$1.74 billion in ad revenue but pays $1.51 billion to related entities
Facebook, WhatsApp and Instagram generated $1.74 billion from just a fraction of Australian advertisers last year; That was a 19 percent increase from 2024, but sent $1.51 billion of that back to other Meta-owned companies for the privilege of reselling the tech giant’s ad inventory.
Financial statements submitted to the corporate regulator reveal that the tech giant’s local subsidiary Facebook Australia also paid its first dividend in at least two years ($120 million) to its US-based parent and finished the year with just 128 employees.
The applications come as the Albanian government prepares to unveil draft legislation on the News Media Bargaining Incentive, which aims to force tech giants, including Meta, to pay publishers for the value of journalism distributed on their platforms.
Meta’s financial data shows its local entity collected $1.74 billion in gross advertising revenue from select Australian customers, up from $1.46 billion in 2024. However, it only reported net income of $223.9 million, largely due to the fact that Meta had paid out $1.51 billion to companies it owned worldwide.
This is because Facebook Australia is technically a retailer; so when it sells an ad to a business in Australia, it pays another company within Meta’s US$1.7 trillion ($2.37 trillion) corporate group for the virtual space to display that ad on Instagram, Facebook or WhatsApp.
Meta’s actual earnings from Australia are likely to be much higher, as the Australian company only sells to “designated” local customers, while others buy advertising directly from Meta companies based overseas.
After employee expenses of $81 million and income taxes of $47.9 million, the organization posted a net profit of $61.2 million, compared to $48.6 million the previous year, a 26 percent increase. The $120 million dividend exceeded the company’s full-year profit, reducing profits accumulated in previous years. Facebook Australia’s primary parent company is based in the corporate-friendly, high-privacy US state of Delaware.
Meta’s Australian arm has been contacted for comment. This comes as the company this week reports first-quarter US earnings alongside Alphabet, Amazon, Microsoft and Apple, five companies that make up nearly a quarter of the S&P 500’s weight.

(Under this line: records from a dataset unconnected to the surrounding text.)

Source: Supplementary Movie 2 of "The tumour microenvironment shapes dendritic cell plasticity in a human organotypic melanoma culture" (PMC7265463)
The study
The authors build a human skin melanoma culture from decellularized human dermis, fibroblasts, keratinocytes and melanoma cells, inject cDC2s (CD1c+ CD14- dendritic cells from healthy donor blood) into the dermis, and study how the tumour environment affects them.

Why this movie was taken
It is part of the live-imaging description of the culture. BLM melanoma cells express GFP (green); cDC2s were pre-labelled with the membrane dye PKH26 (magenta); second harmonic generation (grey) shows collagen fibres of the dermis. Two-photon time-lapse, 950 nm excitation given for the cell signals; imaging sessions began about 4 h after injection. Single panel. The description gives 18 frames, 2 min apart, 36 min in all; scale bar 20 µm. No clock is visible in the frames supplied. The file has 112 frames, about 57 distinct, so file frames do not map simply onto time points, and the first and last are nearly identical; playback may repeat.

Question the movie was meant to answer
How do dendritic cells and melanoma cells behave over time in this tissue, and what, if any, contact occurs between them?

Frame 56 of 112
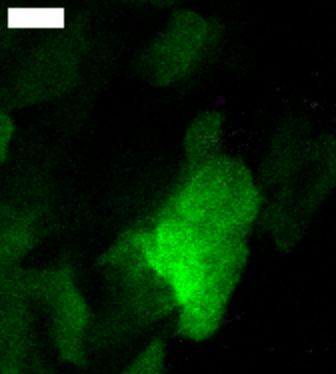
The system is a rebuilt human skin melanoma: BLM melanoma cells growing with fibroblasts and keratinocytes in decellularized dermis, into which cDC2s were injected hours earlier. In living tissue, cDC2s crawl through the collagen, probe cells with short-lived protrusions, take up antigen and present it mainly to CD4 T cells. Tumours can blunt that work through secreted factors and perhaps through direct touch, so the movie asks whether and how the two cell types meet.

At this moment the melanoma cells form a loose nest. GFP fills a lobed mass roughly 85 µm long, probably several cells pressed together or overlapping in depth, with a blunt process at one end. Dimmer neighbours probably lie partly out of the focal plane or express less GFP. Smooth outlines and evenly spread GFP give no sign of fragmenting cells.

Only a PKH26 speck of a few micrometres marks the cDC2, just beyond the blunt process. One frame earlier the same place held a PKH26-labelled cell body, and wavy collagen bundles filled the tissue beside the nest. GFP, PKH26 and second harmonic have faded together, so excitation or detection has dropped; neither the cDC2 nor the collagen is really absent. This single dim frame cannot show contact or movement.

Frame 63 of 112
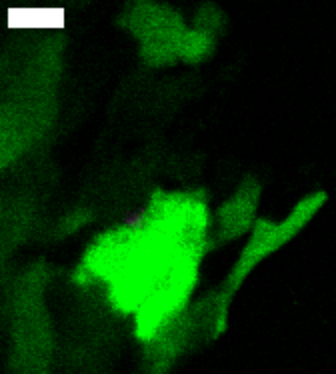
The melanoma cells largely hold their positions while a PKH26-labelled structure, probably part of a cDC2, appears at the edge of their nest. The abrupt change of layout at the start is the recording beginning again, now without the collagen signal, so it is no movement of the nest. From there the nest keeps a wedge shape. GFP nearly doubles in all the cells within two frames and then levels off, faster than protein synthesis would allow; in the showing with collagen, second harmonic rises at the same step, so excitation, detection or depth explains it.

Beside the nest, a slender melanoma cell about 60 µm long tapers at both ends from a wider middle, probably where its nucleus sits. This shape suits a mesenchymal cell stretched along matrix, though it does not visibly advance.

A PKH26 speck about 4 µm across first shows near one flank of the nest and is lost. A patch about 8 by 6 µm then abuts a notch in the nest's border. Either could be a dendrite or cell edge entering the plane, or shed membrane. The patch is the first candidate contact in this pass, but no approach was seen and its duration is unknown.

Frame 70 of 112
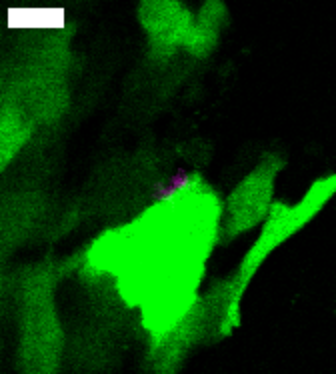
A cDC2 probably now lies against the melanoma nest, touching it on and off or leaving and re-entering the imaged plane. The PKH26 patch vanishes, returns in the nest's notch as an area about 14 by 10 µm, fades and vanishes again, then reappears as a strip about 14 µm long nearer the nest's tip. That is large enough for a section through a cell body, which makes shed debris or noise less likely. Between its two clear appearances its centre shifts about 16 µm along the same border, while the neighbouring collagen moves less than 1 µm, as if the cDC2 were gliding over the tumour surface. The gaps mean that two cells, or one cell cut at different depths, remain possible.

The melanoma cells shift by only about 2–4 µm. Their GFP climbs again across the field, pointing to changing depth or detection, so the straightened notch may be signal saturation rather than membrane advance. PKH26 beside GFP shows closeness within optical resolution, not adhesion or antigen uptake.

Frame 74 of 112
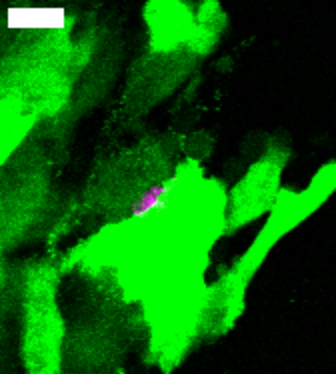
The cDC2 probably keeps working the same stretch of melanoma border rather than passing along it. PKH26 first curls over the nest's tip, is missing for two frames, then returns as a compact patch about 14 µm long, some 15 µm back along that edge. This reversal weakens my one-way gliding reading. Back-and-forth probing would fit, but so would different parts of one cell, or two cells, crossing the imaged plane.

Round GFP bodies about 11 µm across, with micrometre-sized GFP puncta between them, now stand out beyond the tip. They are smaller and rounder than the melanoma cells, so they are probably blebs or fragments shed by them, though rounded ends of deeper cells remain possible. A dim melanoma cell also emerges behind the PKH26 patch, so the cDC2 appears to lie in a cleft between it and the bright nest, possibly touching both. Where PKH26 and GFP share pixels, the membranes are close or stacked in depth; this does not show uptake.

The tip itself becomes a narrow point and advances about 5 µm, by extension or a changed section. GFP rises everywhere again, so the slender cell's apparent thickening is mostly detection or depth. The rounded recess opening on the nest's far side could be a deeper section or real edge retraction.

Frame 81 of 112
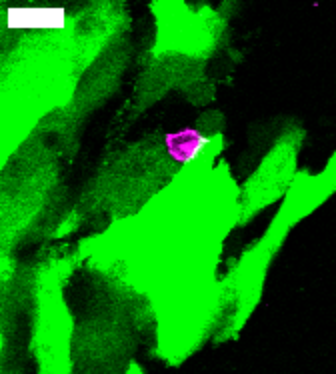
The cDC2 now shows itself as a whole cell and sits between the melanoma nest and one of the round GFP bodies. PKH26 outlines a cell about 15 by 12 µm with a darker core, as expected when a membrane dye marks the surface and the nucleus stays unstained. Starting as a flat patch, it narrows to a thin curved strip, shrinks to a rim over the nest's tip, broadens into a cup about 17 µm wide, then draws back beside the tip, compact with short corners. Its centre ends about 25 µm from where it began, mostly moved before the cup formed, while the collagen nearby shifts by about 1 µm or less.

This favours one cDC2 crawling and probing, probably through actin-driven protrusion and retraction, though its rise into the plane could explain part of the growth. The cup touches the 11 µm GFP body as well as the tip, and afterwards the cDC2 stays within about 2 µm of that body, which may be shed tumour material within its reach. PKH26 meets nest GFP in every frame here, so contact seems to persist rather than break. GFP inside the cDC2 is no higher than in the tissue around it, so uptake is unsupported.

The melanoma tip advances about 9 µm, more than the rest of its nest. A growing process or a changing section would both fit.

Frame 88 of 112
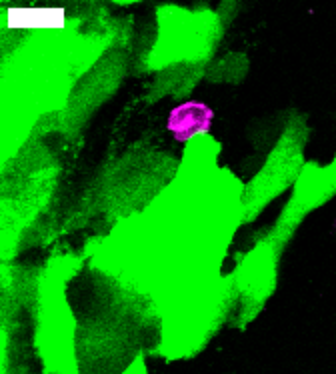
The cDC2 stretches from the melanoma nest toward the round GFP bodies, then draws back to the nest. At first its compact, rim-stained body wedges between the nest's tip and the nearest body, touching both. PKH26 then elongates to about 19 µm, keeping one end on the tip while the other reaches a GFP body about 11 µm wide, which it abuts for about two frames. The body it first touched is no longer beside the tip; a similar one lies about 13 µm farther out and, within a few frames, some 24 µm away. If it is the same body, the cDC2 may have pushed it, or it slid off by itself; bodies at different depths remain possible. GFP inside the cDC2 stays no higher than in the tissue around it, so this is touching of probable tumour fragments, without visible capture.

The cDC2 next broadens over the tip, becomes angular with one corner on the flank, and finally rounds up, about 17 by 14 µm. Such shape cycling around a retained foothold suggests actin-driven crawling and probing under weak adhesion. It also leaves the cleft, separating from the dimmer melanoma cell behind. Its brighter interior patch is probably internalized dye or folded membrane.

The nest's tip broadens from about 10 to 13 µm as the cDC2 shifts, and its side notch closes, through local remodelling, signal saturation or a deeper section.

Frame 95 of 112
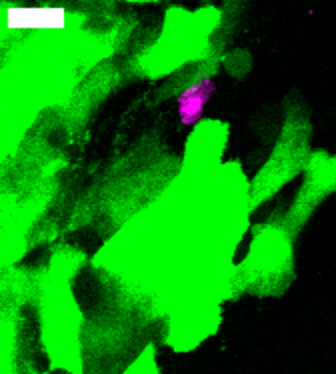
The cDC2 appears to loosen its hold on the melanoma nest after another round of probing. Its body swings twice between the flank and the end of the tip, about 7–9 µm each way, pressing broadly on the flank while a short corner reaches over the tip. It then rounds up at the end of the tip, with several unstained pockets that suggest an indented nucleus or large vesicles. Finally it narrows into a wedge about 17 by 9 µm. The bright PKH26–GFP overlap disappears, leaving a gap of 1–2 µm, while the dimmer far end reaches toward a faint process of the neighbouring melanoma cell. This fits release followed by re-polarization, though contact could continue above or below the plane. Contact therefore looks prolonged but reversible.

A faint PKH26 structure briefly appears beyond the slender melanoma cells, possibly part of another cDC2. One of those cells becomes rounder, and its tail seems shorter, through retraction or a changed section. The round GFP body that had lain near the cDC2 now rests against the neighbouring melanoma process and hardly moves, so independent motility is not supported here.

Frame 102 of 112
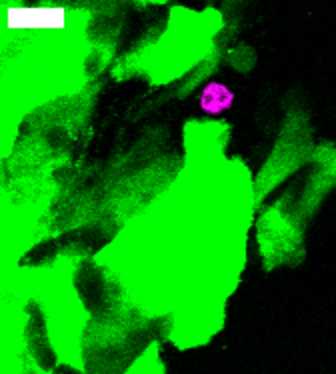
The cDC2 opens a lasting gap to the melanoma nest. My earlier release reading was premature, because its wedge-shaped body first touches the tip again and spreads briefly over its end. It then pulls into a round body about 12 µm wide, leaving a dark gap of about 1–3 µm that lasts through the rest of the interval. The cell sits about 8 µm from its starting point, and has not clearly joined the neighbouring process it reached toward. Its bright PKH26 rim and unstained pockets suggest an intact cell that has withdrawn its protrusions, probably as cortical actomyosin tension overcame weak adhesion. A thin dendrite above or below the plane could still bridge the gap.

The rounder melanoma cell also loses its broad lower connection to the nest, its end shortening by about 8 µm as a cleft opens between them. Trailing-edge retraction is possible, but GFP dims in adjoining cells while brightening on the nest's opposite side, so a tilted or shifted section may explain it.

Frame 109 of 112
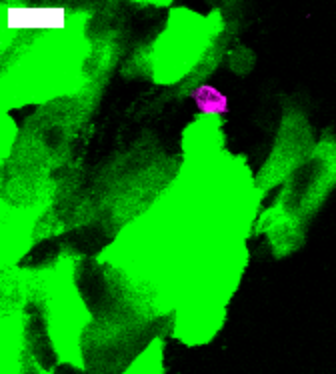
The cDC2 and the melanoma nest renew contact, and the melanoma side covers much of the distance. The round cDC2 first stretches into a pinched, two-lobed shape with one end reaching toward the nest. The nest's blunt tip, about 16 µm wide, then puts out a knob about 8 µm wide that advances nearly 6 µm, and the cDC2 settles over it, so that PKH26 and GFP overlap across about 8 µm. A dimmer cDC2 lobe spreads sideways from this foothold and withdraws, leaving a compact, angular cell still abutting the tip. The knob then flattens, keeping about 3 µm of its advance. GFP is steady or falling as the knob forms, so rising brightness cannot have made it.

This looks like repeated probing by actin-driven protrusion and contraction, with weak, reversible adhesion. A melanoma protrusion, or a pull through a membrane tether, would explain the knob; part of it could be a shifted section, since GFP dims in several neighbours. The same caution applies to the rounder melanoma cell, whose end shortens further. The overlap is patchy and fades within a few frames, and no GFP stays inside the cDC2, so transfer is not shown.

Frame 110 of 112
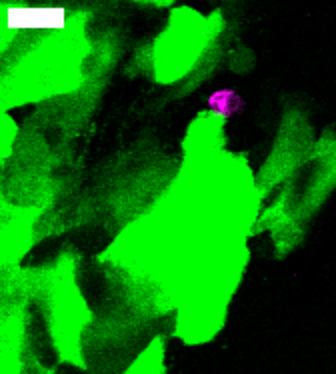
The cDC2 pivots across the end of the melanoma nest without letting go. Its centre moves about 5 µm sideways, toward the slender melanoma cells, while the nest itself barely shifts, so this is the cell's own movement rather than shared drift. The contact of the previous frame, about 7 µm wide, narrows only modestly, to about 5–6 µm at one corner of the tip, where PKH26 and GFP still overlap. The opposite side of the cDC2 also pulls clear of the neighbouring cell's faint process, so the cell has not transferred to that neighbour.

PKH26 stays bright over the foothold but is dim and ragged on the side facing the direction of travel. This is probably a thin leading lobe, or a part of the cell tilting out of the plane. Advance in front with a slightly smaller attachment behind fits weakly adhesive, actin-driven crawling.

The melanoma tip bulges by about 1 µm where the cDC2 left, perhaps relaxing, but this is close to the flicker of its edge. The rounder cell's end dims and narrows again, most simply a shifted section.

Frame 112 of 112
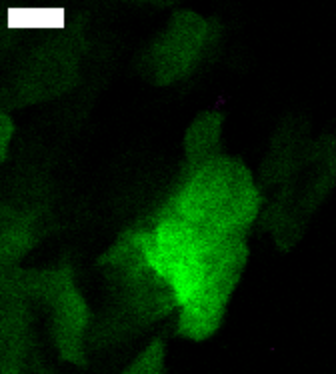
The cDC2 and melanoma cells hold their arrangement; this stretch gives no evidence that the contact ends. GFP and PKH26 dim together in every cell while positions and most outlines persist, and collagen faded equally at this point in the first showing. Lower excitation or detection fits best, since GFP leakage from dying melanoma cells would not also remove a membrane dye from the cDC2 or the signal of collagen. At first the cDC2 remains about 12 µm wide, with a bright membrane-rich spot near its foothold. Then only a few PKH26 specks remain beside the tip, too few to judge touch or release.

The dimming reveals that the nest is not uniform: GFP is strongest along one flank and weaker in the tip, probably because cells overlap, differ in expression or vary in thickness. The cDC2 was therefore touching a thinner or weaker-expressing process. That process, about 16 µm long, survives at a brightness similar to the first frame of this pass, where the nest was a plain wedge. Saturation therefore did not create it: it grew out or came into the plane during the recording. Overall, one cDC2 probably made prolonged, shifting contact with melanoma cells and touched shed-looking GFP bodies, with no visible killing or GFP uptake.

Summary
In this rebuilt skin melanoma, a probable single cDC2 moved along the border of a melanoma nest and touched both living tumour cells and round GFP bodies. The file shows one 56-frame sequence twice: first with collagen, then, from frame 57, without it. Frame 56 is the dim end of the first showing. The first showing places the cDC2 in a pocket between the nest and dense, wavy collagen bundles.

If one pass spans 36 min, each file frame is roughly 0.65 min, though the mapping is uncertain. PKH26 flickered on the nest's flank over frames 63–74 (about 4–11 min), then outlined a whole cell at the tip, also beside an 11 µm GFP body (frames 77–83, 13–17 min). The cDC2 stretched to reach such a body (frames 84–85), drew back, and probed flank and tip. A 1–3 µm gap lasted over frames 98–104 (27–31 min) until a melanoma knob and the cDC2 met again (frames 105–106). Its net path from frame 67 to 110 was about 50 µm, against about 3 µm or less for collagen. Melanoma cells shifted about 8–18 µm relative to collagen, unevenly, and a blunt process appeared at the nest's tip. Neither part died visibly.

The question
The movie answers this partly. One cDC2 stays close to melanoma cells, changes shape, and makes prolonged but reversible contact, first on the flank (frame 74), then on the tip (frames 88 and 109). The melanoma cells are not just a passive surface: a process about 16 µm long is present at frame 112 and absent at frame 57 at similar brightness. It grew out or entered the plane; the collagen pattern also changes gradually, so some change of depth or matrix is likely.

The authors describe this recording as cDC2s sampling tumour-derived particles. Contact with round GFP bodies is visible (frames 77–85), but GFP inside the cDC2 never clearly exceeds its surroundings, so uptake is not shown. Overlap in one plane shows proximity, not adhesion or signalling. The 56 frames per pass do not match 18 time points, so durations are provisional. One cell cannot show typical behaviour or what contact does to either partner.

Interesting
First, the cDC2 lingers at one melanoma process. Adhesion, local chemokine, or confinement between nest and collagen could retain it. I am moderately sure it lingers, but not why. In mouse skin, dermal dendritic cells crawl at about 3.7 µm/min and slow near danger signals (PMC2583051). Three-dimensional tracking with and without melanoma cells, plus integrin or chemokine-receptor blockade, would separate these. Contact need not be what reprograms the cell: BLM-conditioned medium alone raises CD14 on cDC2s about as much as co-culture (PMC10897516).

Second, this cDC2 stays compact, with a PKH26-bright interior patch (frame 88). In the study's companion recording (Supplementary Movie 3) a cDC2 stretches to about 30 µm and rounds up again, so compactness is not fixed by this tumour culture. The patch could be endocytosed dye or folded membrane. Confidence is low; LifeAct and endosome reporters in tumour-free and tumour cultures would help.

Third, the round GFP bodies and puncta (frames 72–85) look like shed melanoma blebs or fragments. One is gone from beside the tip, and a similar one lies farther away, as the cDC2 sweeps past (frames 83–89), perhaps pushed. Confidence is moderate that they are tumour-derived and low that they are taken up; depth stacks, a melanoma membrane label and sorting cDC2s to measure internal GFP would test this.

Josh Gilbert, eToro’s chief analyst for the Asia-Pacific region, said the ad engine is key to whether investors can tolerate Meta’s increased AI spending.
“Meta’s story is the simplest of these five, with the dominant advertising industry funding the future of AI,” Gilbert said. “Zuckerberg has made more money than most from AI spending as he continues to deliver advertising work, but the market will want to see AI monetization consolidate, not stagnate.”
It also comes as Meta’s chief technology officer Andrew Bosworth told staff the company would accelerate internal data collection under a program rebranded as the “Agent Transformation Accelerator.” He envisions a future where AI agents will perform most of the work, while employees will direct, review and improve them.
access point
A separate tool, called the Model Ability Initiative, captures how workers interact with their computers—pop-up menus, keyboard shortcuts, on-screen content—to train models that have trouble replicating human behavior, according to a report from Reuters. Meta spokesman Andy Stone said the data will not be used for performance evaluations.
Meta plans to lay off 10 percent of its global workforce as of May 20 by increasing its spending on artificial intelligence. In Australia, headcount increased marginally from 125 to 128 from 2024 to 2025; but the company has increased revenue by hundreds of millions since 2022, while losing almost 20 percent of its local workforce.
Legislation on Australia’s News Media Bargaining Promotion is expected this week. Under the compensation and offset plan, platforms with more than $250 million in annual revenue will pay news publishers about 1.5 percent or face a 2.25 percent fee if they decline.
Meta withdrew from Australian news deals in March 2024, arguing that its news content had little value. The incoming plan closes the loophole in the original code that allowed platforms to evade liability by removing news, and the fee applies regardless. The government suggested the fee could be around 2.25 percent of the company’s revenue.